Chaplin put his Little Tramp and $1.5 million of his own money on the line to ridicule Hitler. Plus, he was instrumental in raising millions of dollars for Jewish refugee centers. It is a very funny film and a brave one. Chaplin never played a little man with a mustache again.
Chaplin was always open in his criticism of the injustices he saw taking place his adopted country, the good old USA. He became a target of Right-Wing Conservatives. Congressperson John Rankin of Mississippi pushed for his deportation. In 1952, J. Howard McGrath, the Attorney General announced that Chaplin, who was on a sailing vacation, would not be permitted to return to the USA unless he could prove his “moral worth.” Chaplin was furious and refused to return, taking up residence on a small farm in Switzerland.

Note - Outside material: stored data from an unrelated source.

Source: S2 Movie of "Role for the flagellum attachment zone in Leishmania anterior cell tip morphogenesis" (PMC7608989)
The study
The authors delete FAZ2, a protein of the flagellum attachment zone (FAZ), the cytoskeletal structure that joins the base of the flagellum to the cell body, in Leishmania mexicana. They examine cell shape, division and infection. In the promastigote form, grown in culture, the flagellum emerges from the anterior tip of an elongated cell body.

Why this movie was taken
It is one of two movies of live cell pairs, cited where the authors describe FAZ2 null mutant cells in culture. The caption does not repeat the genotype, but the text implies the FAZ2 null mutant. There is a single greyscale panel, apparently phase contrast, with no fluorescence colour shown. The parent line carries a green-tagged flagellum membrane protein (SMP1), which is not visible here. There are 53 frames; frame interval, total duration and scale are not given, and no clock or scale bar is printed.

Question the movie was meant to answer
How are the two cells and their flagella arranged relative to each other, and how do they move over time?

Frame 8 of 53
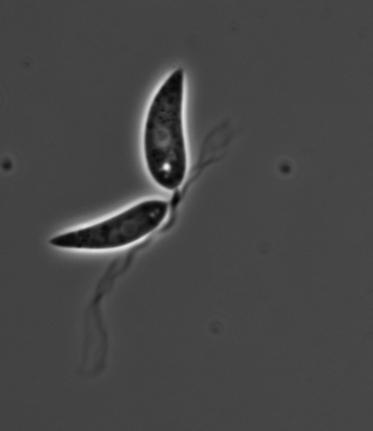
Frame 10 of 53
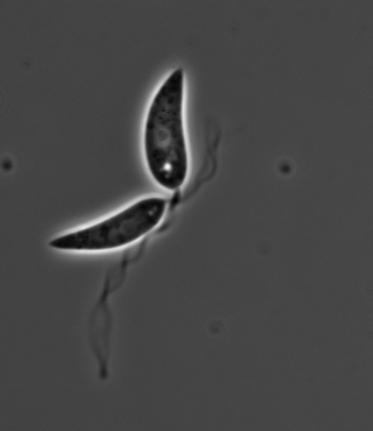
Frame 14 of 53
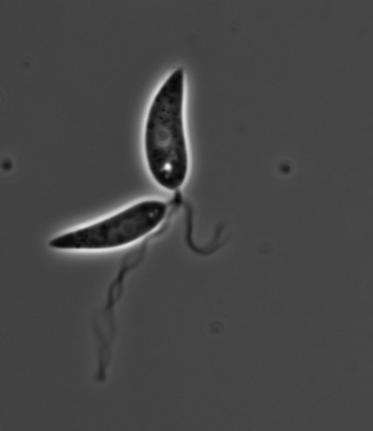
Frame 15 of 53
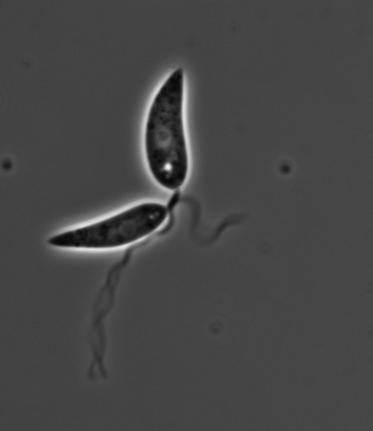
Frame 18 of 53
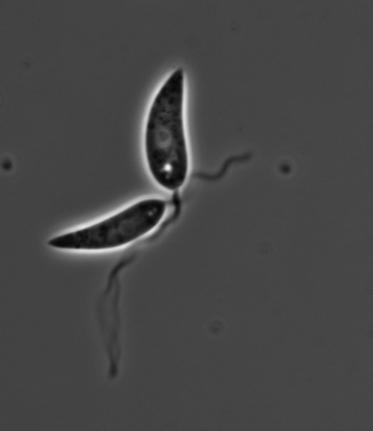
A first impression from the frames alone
One flagellum switches from a fast, small beat to slow, large swings while its joined partner keeps the fast beat. In the frames, both free flagella start as faint doubled outlines, meaning several beat positions in each exposure. From about frames 10 to 14 the mobile one becomes a largely single line making wide swings, and the trailing one stays doubled to the end. Established knowledge: Leishmania flagella can change between symmetric tip-to-base waves and asymmetric base-to-tip bends. Inference: the switch is set within each flagellum, so the join does not force a shared beat state even if the membranes are continuous. That would limit how freely a regulator such as calcium or a cyclic nucleotide spreads between them.

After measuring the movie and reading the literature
One of two joined flagella changes its beat
In each of two filmed pairs of Leishmania cells joined by their flagella, one flagellum changes between a fast narrow beat and slow wide waves while its partner does not make the same change, although in one pair the partner also altered its beat a few frames earlier.

Two Leishmania cells, most likely FAZ2 null mutants, lie with their anterior ends together and their flagella joined near the base. Several things the claim needs cannot be tested here: wave direction, absolute frequency, signalling messengers and unjoined controls. One test that could be run, whether the partner stays constant, gave a mixed result.

For nine frames both flagella of the S2 pair beat fast and shallow, leaving doubled outlines. From frame 10 the mobile flagellum changes. Its direction, steady within 3 degrees, now swings between -58 and +65 degrees about every seven frames, with deep U and S bends. The trailing flagellum shows no detectable change in width at that time (5.9 against 4.8 pixels, p=0.27, a weak test). The first reader's central observation is therefore real, with two corrections: the mobile line stays multiple in many frames until about 38, and at frames 39-46 the trailing flagellum narrows, its base stands still in a loop and its tip draws back, while the mobile one also slows.

In the S1 pair the long flagellum makes slow, strongly curved waves and returns to the doubled fast form at frame 18. So an uncopied change of beat form is seen in 2 of 2 pairs. But the S1 partner is not constant: its beat narrows from about 10 to 6 degrees from frame 13-15, shortly before that switch, and widens again briefly later. A partner with no detected change is thus 1 of 2. Partial coupling, out-of-plane turning and chance remain possible.

What is seen is that two joined flagella can hold different beat forms at once. That each is set within its own flagellum is inferred. The switch itself is ordinary: single L. mexicana flagella change between fast tip-to-base and slow base-to-tip beats through a stalled bend with fast waves beyond it, and cAMP can reverse the wave in demembranated L. donovani. The lower cell's tilt follows the mobile flagellum one frame later (r=0.87, lag chosen afterwards), so the strokes move that body.

The proposed limit on calcium or cyclic nucleotide spread is not supported. The paper shows an indirect bridge, a separate membrane-bound structure held by FAZ-like densities, so no shared interior is known.

The source paper uses the movies only to show connected cells and measures swimming tracks, not beats; S2 Fig only counts connected cells. I found no report of one of two joined Leishmania flagella switching alone; Vickermania's joined flagella are said to act as one. This is a modest new case, limited to two pairs.

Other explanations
1) Coupled flagella with partial or delayed response (about 0.2). For: S1 partner narrows about 3-5 frames before the long flagellum's switch; S2 trailing base stalls at 39-46 while the mobile one slows. Against: no detected partner change at the S2 switch (p=0.27); trailing position does not follow the mobile angle at 10-38 (r=0.06); neither partner copies the other's beat form. 2) Passive pivoting at the join (about 0.07). For: body and join move with the strokes. Against: the flagellum itself takes deep U and S shapes, and the body lags the flagellum. 3) Exposure or aliasing artefact (about 0.03). For: no timing given. Against: both flagella share each exposure yet differ; nearly identical sharp lines at 44-45 need slow motion. 4) Out-of-plane rotation (about 0.05). For: would change apparent width, including that of the S1 partner, whose mean angle drifts from 200 to 247 degrees. Against: S2 body tilt varies by only about 5 degrees.

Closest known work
Nearest, PMC7595685 (opened): single L. mexicana flagella switch from symmetric to asymmetric beat through a stalled bend with fast distal waves; both beats can coexist in one flagellum. Same: the switch, and a standing bend like S2 frames 39-46. Left as new: seeing one of two physically joined flagella switch without the other copying it, in 2 pairs. PMC5110981 (opened): cAMP causes wave reversal in demembranated L. donovani; no joined cells. PMC7712620 (opened): Vickermania's two joined flagella are said to act as one entity; different genus, both flagella on one cell. PMC11098555 (search abstract only): mechanically coupled Chlamydomonas flagella. PMC6077732 could not be opened.

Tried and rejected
My first draft said the S1 partner stayed unchanged on both sides of the switch; measuring it showed a change, so that was withdrawn. Outline counts along arcs did not separate doubled from single lines. Dot-based drift tracking failed; body registration was used. Lower-body x against mobile angle at zero lag did not beat circular shifts (0.46 against 0.70); r=0.87 at lag +1 is descriptive only. Beat frequency not estimated: no frame interval. Membrane continuity rejected as unsupported.

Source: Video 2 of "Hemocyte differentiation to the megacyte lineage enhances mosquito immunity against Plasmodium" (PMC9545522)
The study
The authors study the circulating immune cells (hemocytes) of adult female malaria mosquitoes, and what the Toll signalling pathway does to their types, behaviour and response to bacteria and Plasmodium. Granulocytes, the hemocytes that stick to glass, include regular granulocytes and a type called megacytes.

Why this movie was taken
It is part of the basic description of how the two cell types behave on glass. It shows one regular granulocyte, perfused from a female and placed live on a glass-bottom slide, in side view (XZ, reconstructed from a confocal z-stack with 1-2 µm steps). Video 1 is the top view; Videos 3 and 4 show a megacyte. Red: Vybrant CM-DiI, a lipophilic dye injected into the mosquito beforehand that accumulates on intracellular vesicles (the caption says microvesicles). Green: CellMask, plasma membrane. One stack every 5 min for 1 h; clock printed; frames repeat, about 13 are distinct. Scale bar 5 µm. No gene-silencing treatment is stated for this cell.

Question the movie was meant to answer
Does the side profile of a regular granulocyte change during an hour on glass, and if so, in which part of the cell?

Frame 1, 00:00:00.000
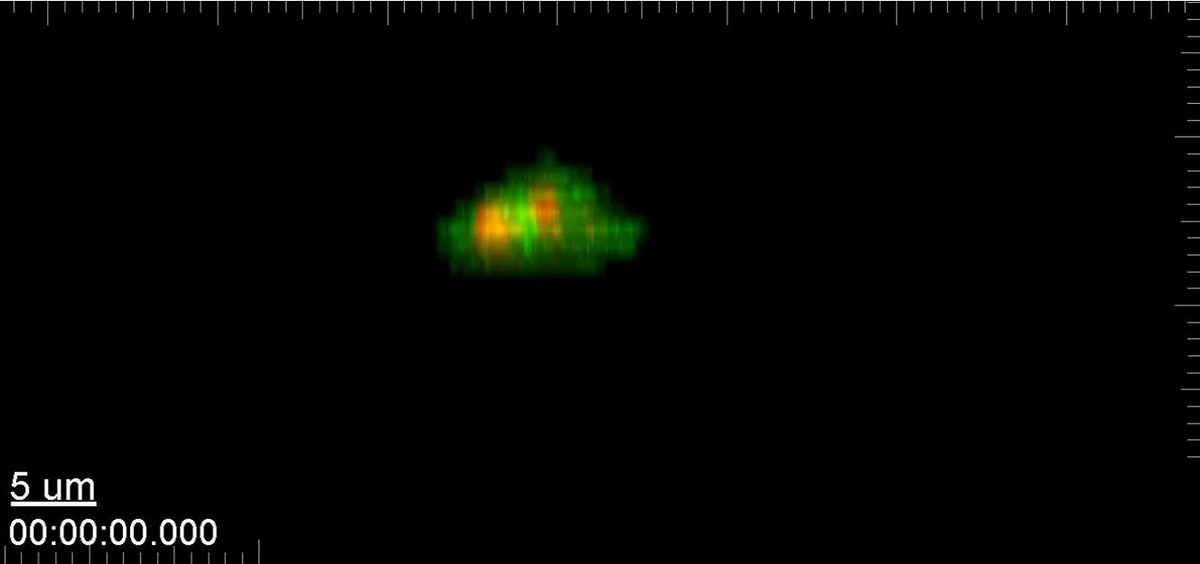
A granulocyte is the mosquito's phagocyte: in Anopheles about three quarters of hemocytes circulate and one quarter sit on tissues [PMC3660217]. In insects generally such cells grip foreign surfaces through adhesion receptors and spread by pushing out actin-driven membrane; Drosophila hemocytes lacking the receptor Eater, for example, cover less glass [PMC4359741]. The hour ahead tests how far a regular granulocyte, without any stated gene silencing, flattens or reshapes once it has settled, as a reference for the megacyte.

At the start this cell is already attached and partly spread. CellMask outlines a dome about 12 µm across, with thinner margins on both flanks that probably represent early lamellar spreading. The signal is 7 µm tall, but the cell is widest and brightest 2-3 µm above its lower limit. That plane is probably the glass and the flat signal beneath it axial blur, since the thin sheet of the megacyte in Video 4 has a similar skirt under it; the cell itself then stands about 4 µm high. The DiI-loaded vesicles are not spread evenly: one large cluster lies in one flank and a second sits about 1 µm higher, nearer the middle, while the margins hold almost none. The top view of the same cell (Video 1) shows them bordering a dye-poor oval core, probably the nucleus, though it is not labelled.

With z-steps of about 1 µm, the stepped outline and the small peak on top cannot be read as fine membrane structure.

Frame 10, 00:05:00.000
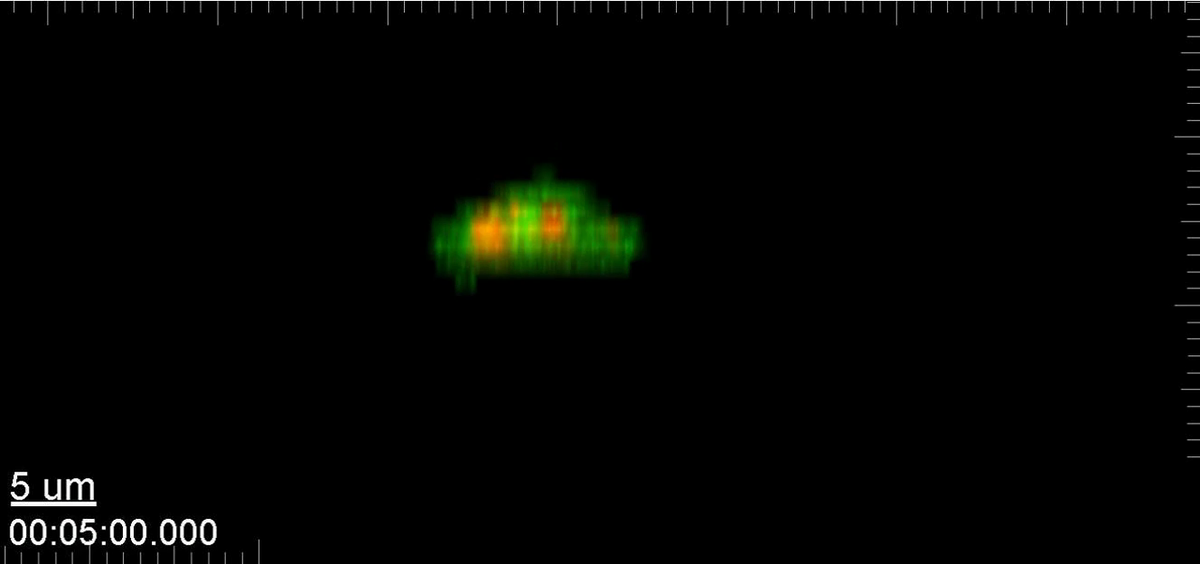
The granulocyte is still spreading, but mostly along the axis this side view cannot show. In the side profile its widest span stays at about 12 µm, so neither margin has advanced measurably in five minutes. In the top view of the same cell (Video 1), the outline grows by about 13%, almost all of it along the hidden axis, from 11.6 to 13 µm, as a notch in the margin fills in. The dome drops by about one z-step and the lower signal broadens, but the vesicle clusters and flanks sink too, so a focus shift could explain much of it and flattening is not established.

The smaller DiI cluster moves away from the large one, their lateral separation rising from about 3 to 3.7 µm, as might happen when the cell's contents shift during spreading. A fainter patch now lies farther out in the vesicle-poor flank, either a few vesicles carried outward by the cytoskeleton or different ones coming into view, so that margin is not wholly vesicle-free.

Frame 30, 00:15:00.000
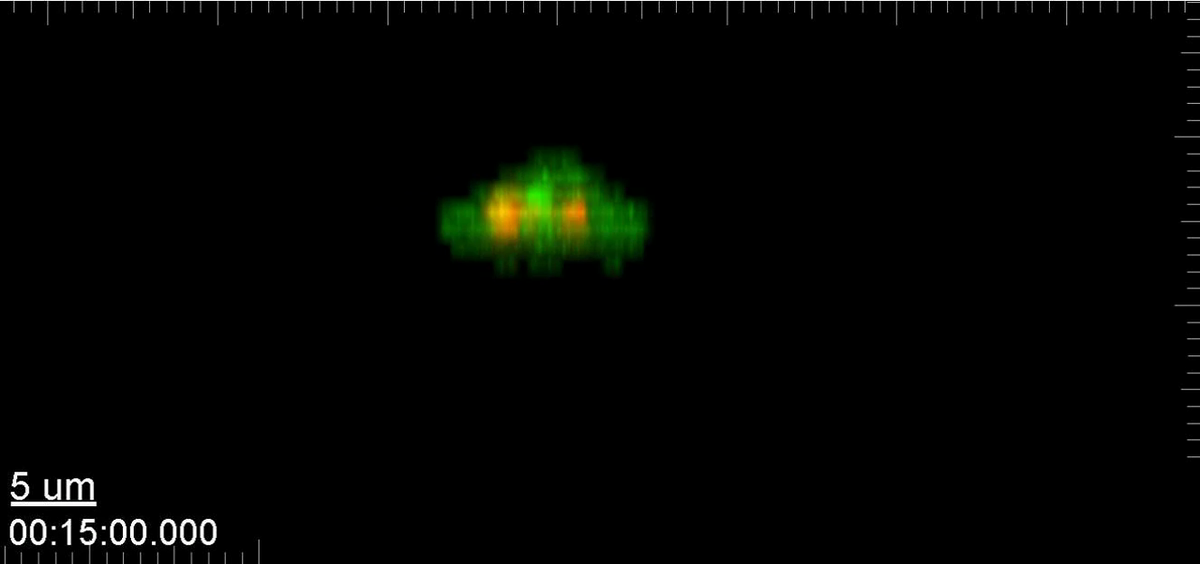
The granulocyte finishes a phase of spreading that leaves its side profile almost untouched. Its span here stays near 12 µm, while the top view (Video 1) shows the outline enlarging by roughly a tenth more between 5 and 15 min, reaching about 13.5 µm along the hidden axis. Flattening is not supported, because the dome is again about 7 µm tall including the blur below and the margins, base and clusters have all shifted up by about one z-step, as a focus shift would produce. The apex cap is broader and the body a little more peaked, but by only one step.

The two main DiI clusters persist, now level with each other and about 4 µm apart laterally, the smaller one having moved outward. The faint outlying patch was still there at 10 min and is now gone from that flank; a similar faint patch appears near one end of the cell in the top view, so those vesicles may have moved around the core, or different ones may have come into focus. CellMask stays concentrated between the clusters as it was at the start. In the top view this is a patch at the opposite end of the cell from the new DiI patch, and could be endocytic membrane or folded surface membrane.

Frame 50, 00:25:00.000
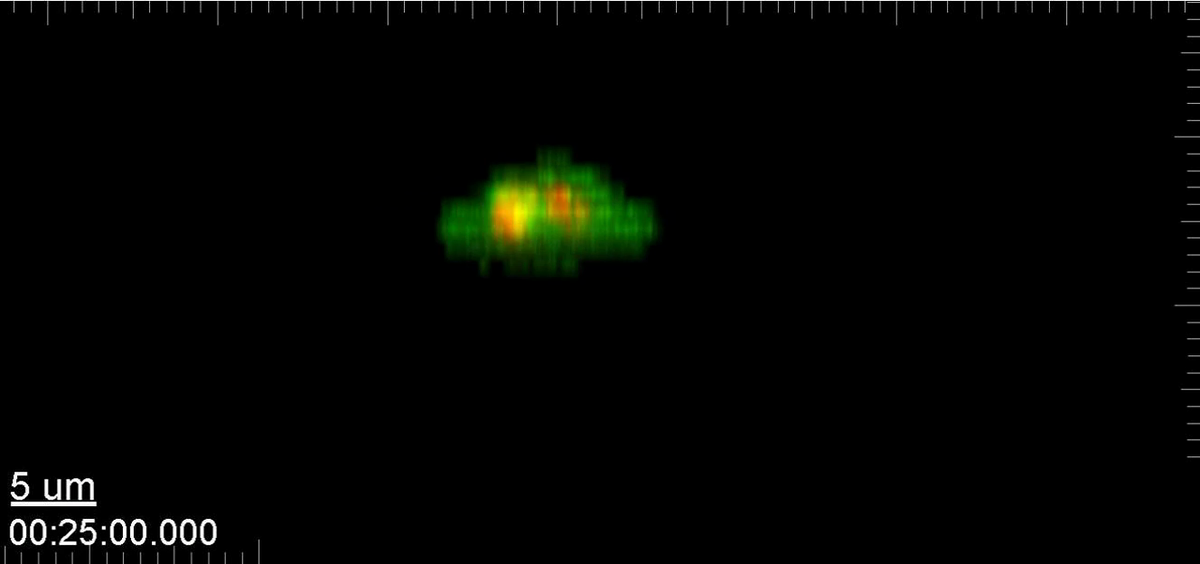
The granulocyte stays anchored while the vesicle-poor margin edges outward by about half a micrometer, enough to bring the span to about 13 µm. This gain appears by 20 min and is still there at 25 min, while the opposite edge stays put, so the margin may have made a small actin-driven advance on one side. The dome remains about 7 µm tall, and the projections beneath it come and go, so flattening is not supported. The outline in the top view (Video 1) has stopped growing.

The clearer change is inside the body: the smaller DiI cluster moves inward and up about one z-step, and fainter signal lies outside it. Its lateral separation from the larger cluster narrows from about 4 to 3 µm, mostly after 20 min. The top view shows that this is not simply an approach: the cluster is also moving in depth, toward one end of the cell, and remains nearly 4 µm from the large one. Some of the fainter outer signal belongs to a separate group near the opposite end.

The concentrated CellMask also shifts and now overlaps the large cluster in side view, but the two lie about 2 µm apart in depth, so this is largely projection rather than membrane meeting the vesicles. The CellMask patch and the smaller cluster move in the same direction, as if the contents at that end were turning together, though transport along microtubules is also possible.

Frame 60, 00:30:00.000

He did not return until 1972, when the Academy of Motion Picture Arts and Sciences gave Chaplin an Honorary Oscar. Chaplin was initially hesitant about accepting but decided to return to the USA for the first time in 20 years. His return attracted a lot of press. At the ceremony he received a 12-minute standing ovation, the longest in the Academy Award history. Visibly emotional, Chaplin accepted his award for “the incalculable effect he has had in making motion pictures the art form of this century”.
In his declining years Chaplin looked back with happiness on his early days in the movies:
I was able to try anything in those days, I was free.